Bret’s dad shrugged.
“We almost never see our grandbaby,” Bret’s mom continued. “Darcy up and moved to Columbia, and now she’s living with a...” Her voice dropped to a whisper. “...a Mexican. Our little granddaughter, growing up in the city with a bunch of Mexicans. Probably eating burritos as we speak!”
“Judge says we can’t do a thing about it,” Bret’s dad said.
“Back to the bright lights over town,” Rudley said. “Did you see any? Or any glowing objects at all, perhaps parked in a cow pasture?”
“Didn’t see nothing like that,” Bret’s dad mumbled.
“Well, I do have a little self-help brochure I wrote, for people who’ve been abducted, and for the families of the abducted, too. It’s normally $5.99, but I’ll let you folks have one for free.” Rudley handed over a thick booklet with a flying saucer on the cover.
“What is this?” the crying mother asked.
“Aliens?” Bret’s dad scowled. “Is that it? You come here to talk to us about aliens?”
“Well, yes, sir,” Rudley told him. “There’s an epidemic of Americans being abducted and studied by extraterrestrial visitors, you see...they’re not from our dimension. They’re from a different Earth, in the ninth dimension.”
Mr. Daniels stared at him for a second, then stood up, raising his fists. “Get out! Get out of my house!”
“Sir, you should know there are alien-abduction support groups—” Rudley began, before Mr. Daniels punched him in the mouth. The man threw a punch at the camera, too, and it blacked out.
The video skipped back to Rudley in his basement.
“Okay, well, that’s all the footage Beauford bothered to edit this week,” Rudley said. “Check this website again for future updates about our trip to Fallen Oak...where the alien visitors got a little too greedy for their own good, methinks!”
“No, please, no future updates,” Jenny said. “That was bad enough.”
“I know.” Seth closed the laptop. “What if other people, not I-have-a-webcam-show-in-my-basement types, start looking into it?”
“There’s still no reason to come looking for us,” Jenny said. “We died in the fire at your house, right? We’re dead.”
“Except we’re not.”
“Nobody knows that.”
“Plenty of people know it, Jenny.”
“Then what do you want me to do about it?” Jenny was surprised to hear herself scream. She made herself speak more calmly. “I mean, there’s nothing we can do.”
“I just thought you should know about it.”
“Now I know about it. Now what?” Jenny chewed her lip, worried. She grasped his hand in hers.
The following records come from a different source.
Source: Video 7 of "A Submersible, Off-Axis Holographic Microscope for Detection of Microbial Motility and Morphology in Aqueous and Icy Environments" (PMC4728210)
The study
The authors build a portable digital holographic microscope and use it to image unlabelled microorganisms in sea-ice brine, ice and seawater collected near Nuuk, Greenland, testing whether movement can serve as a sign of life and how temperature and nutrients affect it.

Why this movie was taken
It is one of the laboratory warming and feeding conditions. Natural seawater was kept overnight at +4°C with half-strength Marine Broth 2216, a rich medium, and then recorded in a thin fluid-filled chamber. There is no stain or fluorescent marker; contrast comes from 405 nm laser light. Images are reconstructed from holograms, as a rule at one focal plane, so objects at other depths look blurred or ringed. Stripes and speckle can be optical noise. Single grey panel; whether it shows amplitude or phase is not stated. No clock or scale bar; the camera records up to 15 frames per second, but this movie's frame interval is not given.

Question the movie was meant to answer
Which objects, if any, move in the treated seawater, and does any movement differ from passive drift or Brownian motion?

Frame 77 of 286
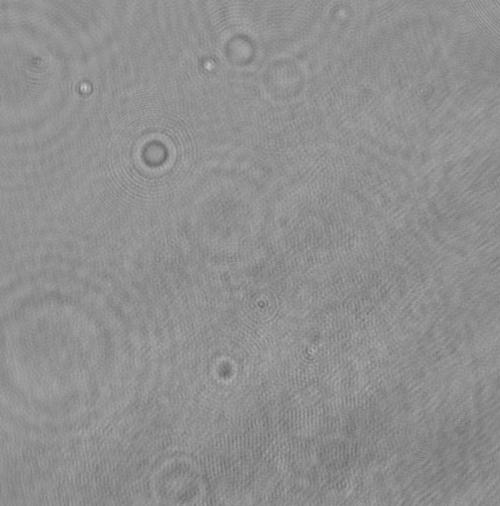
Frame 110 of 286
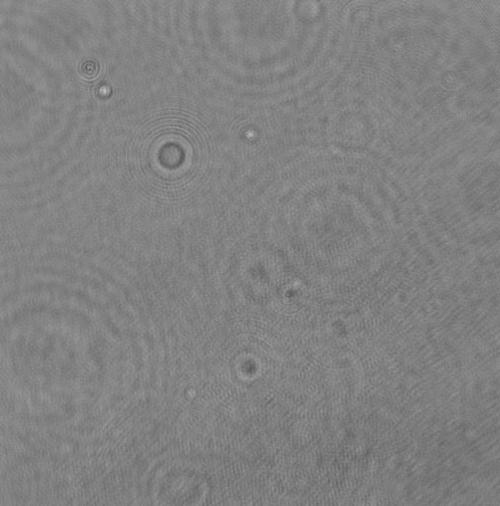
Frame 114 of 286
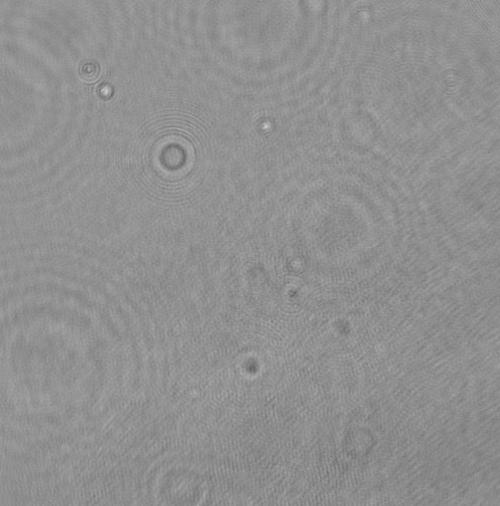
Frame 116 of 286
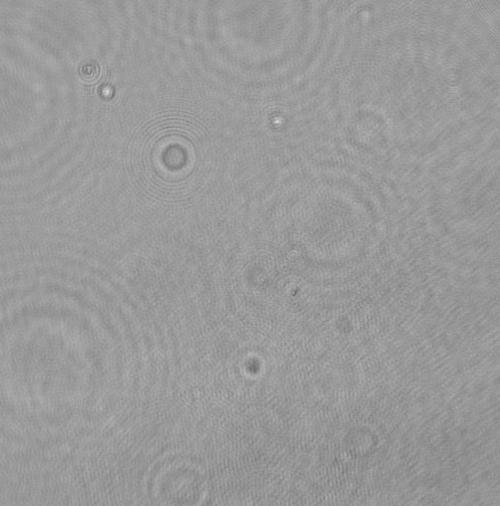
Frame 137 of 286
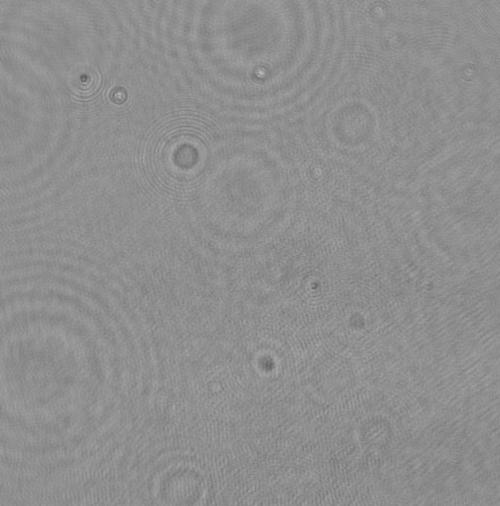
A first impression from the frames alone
The most out-of-focus bodies creep against the drift, so the chamber probably contains a slow return flow. The in-focus and moderately ringed bodies creep one way throughout. The two broadest ring systems slide slowly the opposite way and toward the lower edge. By rough reading from about frame 110 to the end, the upper one retreats by somewhat less than the large ringed body advances, and the left one retreats less. The ringed body at the lower edge hardly moves at all. One reading is that drift changes sign with depth, as in a sealed chamber with thermal convection, a leak or recirculation. The notes treated drift as one direction with varying speed. A counterflow does not undo the abrupt reversals of the swimmers, but it means that moving 'against the drift' is weak evidence on its own for any defocused body. It is also possible that a slowly moving ring is an optical element outside the sample.

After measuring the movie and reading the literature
Out-of-focus bodies drift against in-focus ones
In this one recording, all 13 strongly out-of-focus specks that could be followed slid the same way, largely against five specks near focus, so two differently moving layers of fluid overlap in the picture, but whether they belong to one chamber or to the microscope's two parallel channels is not known.

The first reader noticed that the two broadest ring patterns creep against the drift of the sharper bodies. They do. The upper ring moves (-27,+52) and the left ring (-18,+34) px per 100 frames, while the large near-focus ring moves (+53,+1) and other near-focus drifters up to (+80,-37); the lower ring is almost still. It is also more general: refocusing the frames numerically let me follow 13 wide-ring bodies, and 13 of 13 moved at 114-122 degrees, against 5 of 5 near-focus drifters at +11 to -25 degrees. The directions are far apart but not exactly opposite.

What causes this could not be tested. The clip is a single plane without scale, depth sign, temperature or blank-channel control.

Ring spacing gives relative defocus, and it changes little over the movie, so the far bodies are not plainly rising or sinking. Among the 13, speed is 31-44 near L 954-984, 65-74 near L 1120-1260, and 35-38 near L 1420-1462, with one outlier at L 1063. That resembles slow laminar flow in a bounded layer. It does not extend simply to the near-focus group, where two rings of nearly equal defocus differ in speed and direction.

Two explanations remain close. The microscope records a sample and a parallel reference channel together, and the same group later sometimes filled both. Bodies in the reference channel would appear as permanently defocused rings with their own drift. The constant far direction, the fall in speed toward L 950 and the lack of linked bodies between L 350 and 950 favour this. Against it, the paper calls the reference fluid-only, parallel channels should share an axis, a free single-channel profile fits equally well (R2 0.81), and the gap is weak: a second search gave many candidates inside it that I could only dismiss by eye. I put the separate channel at 45% and counterflow in one chamber at 40%.

Other movies add little. S3 shows a similar divergence qualitatively; S4 is an enlarged crop of this recording; S8 and S9 gave no test.

The paper mentions drift, background currents and 'upstream' swimming, but in what I read not drift that changes with depth. The zig-zag swimmers of Fig 8E are unaffected. The lesson is modest: for a defocused body, moving against the drift is weak evidence of swimming.

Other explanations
A. Counterflow in one chamber (convection, leak, recirculation), the first reader's reading: about 40%. FOR: flow direction changes with defocus; a free cubic fits as well as a parabola (R2 0.81); at about 0.36 um/px (my inference from the spectral cutoff in a check and NA 0.3 of a sister instrument) the total depth could be about 0.8 mm. AGAINST: that cubic has walls at L 44 and 1538, which leaves the still ring at 349 and the near-focus speeds unexplained; with the other wall fixed at -400, -300, +250 or +370, R2 falls to 0.60, 0.66, 0.55, -0.27; the constant far direction.
B. In-plane settling or rising: about 8%. Speed follows defocus, but body size was not tested.
C. Optical element outside the fluid: about 4%. One rigid element cannot give speeds of 31-74 at once.
D. Apparent lateral motion from z-drift under tilted light: about 3%. Ring spacing is nearly constant.
E. Swimming: very unlikely for the 13; near-straight, parallel tracks.

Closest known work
Nearest: PMC5610429 (opened, passages): same instrument family; both channels are recorded simultaneously and both can hold sample. The passages do not report two drift directions in one view. PMC4728210 (opened): this recording; sample drift and background current mentioned, not its depth dependence. PMC8401815 (opened, passages): same group; passive motion in a two-channel chamber, uniform XY drift treated as subtractable. PMC4874365 (opened, passages): related microscope, 0.8 mm chamber; no drift profile found. PMC5321755 (abstract only): convective flow carrying particles in microchambers. Left as new: only the measured two-direction drift in this clip, 13 far against 5 near bodies.

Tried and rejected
Sign of defocus from ring phase: far rings 138-178 deg, near ones mixed; a reference-arm body mimics a sign flip, so undecided. Absolute depth: dropped because scale bars and field of view disagree. Velocity-matched stacking: 196 candidates above SNR 5, many inside the gap, mostly not separable from fringes and swimmers, so it neither proves nor refutes the gap. Fitting L for the small dim body gave 1341 on a profile with almost no rings, and the edge dot fitted poorly (R2 0.55); neither L is used as evidence. A check failed, a check returned nothing, a check ended before the S3 tracks, a check was saturated.

“We could make out,” Seth suggested.
“Maybe.”
“You could tell me what happened to us.”
“What do you mean?” she looked at him.
“The carnival, the tent revival. Did we get away? The last I heard, I’d done this really awesome thing, rescued you and carried you away on horseback, and it made you super-horny.”
“Maybe I should keep more of my thoughts to myself,” Jenny said.
“And then you ripped your dress in half for me.” Seth grinned.
“It wasn’t for you, it was for the horse.”
“Gross.”
“Do you want to hear the story or not, Seth?”
“I want to hear it. I like stories where I’m the hero.”
“Maybe I should stop where we were,” Jenny said, laying her head on his shoulder. “Things go downhill, just like all our lives.”
“Sounds promising. Too much happiness is boring, right? Make sure you talk more about how much I turned you on.”
Jenny took a deep breath and continued the story.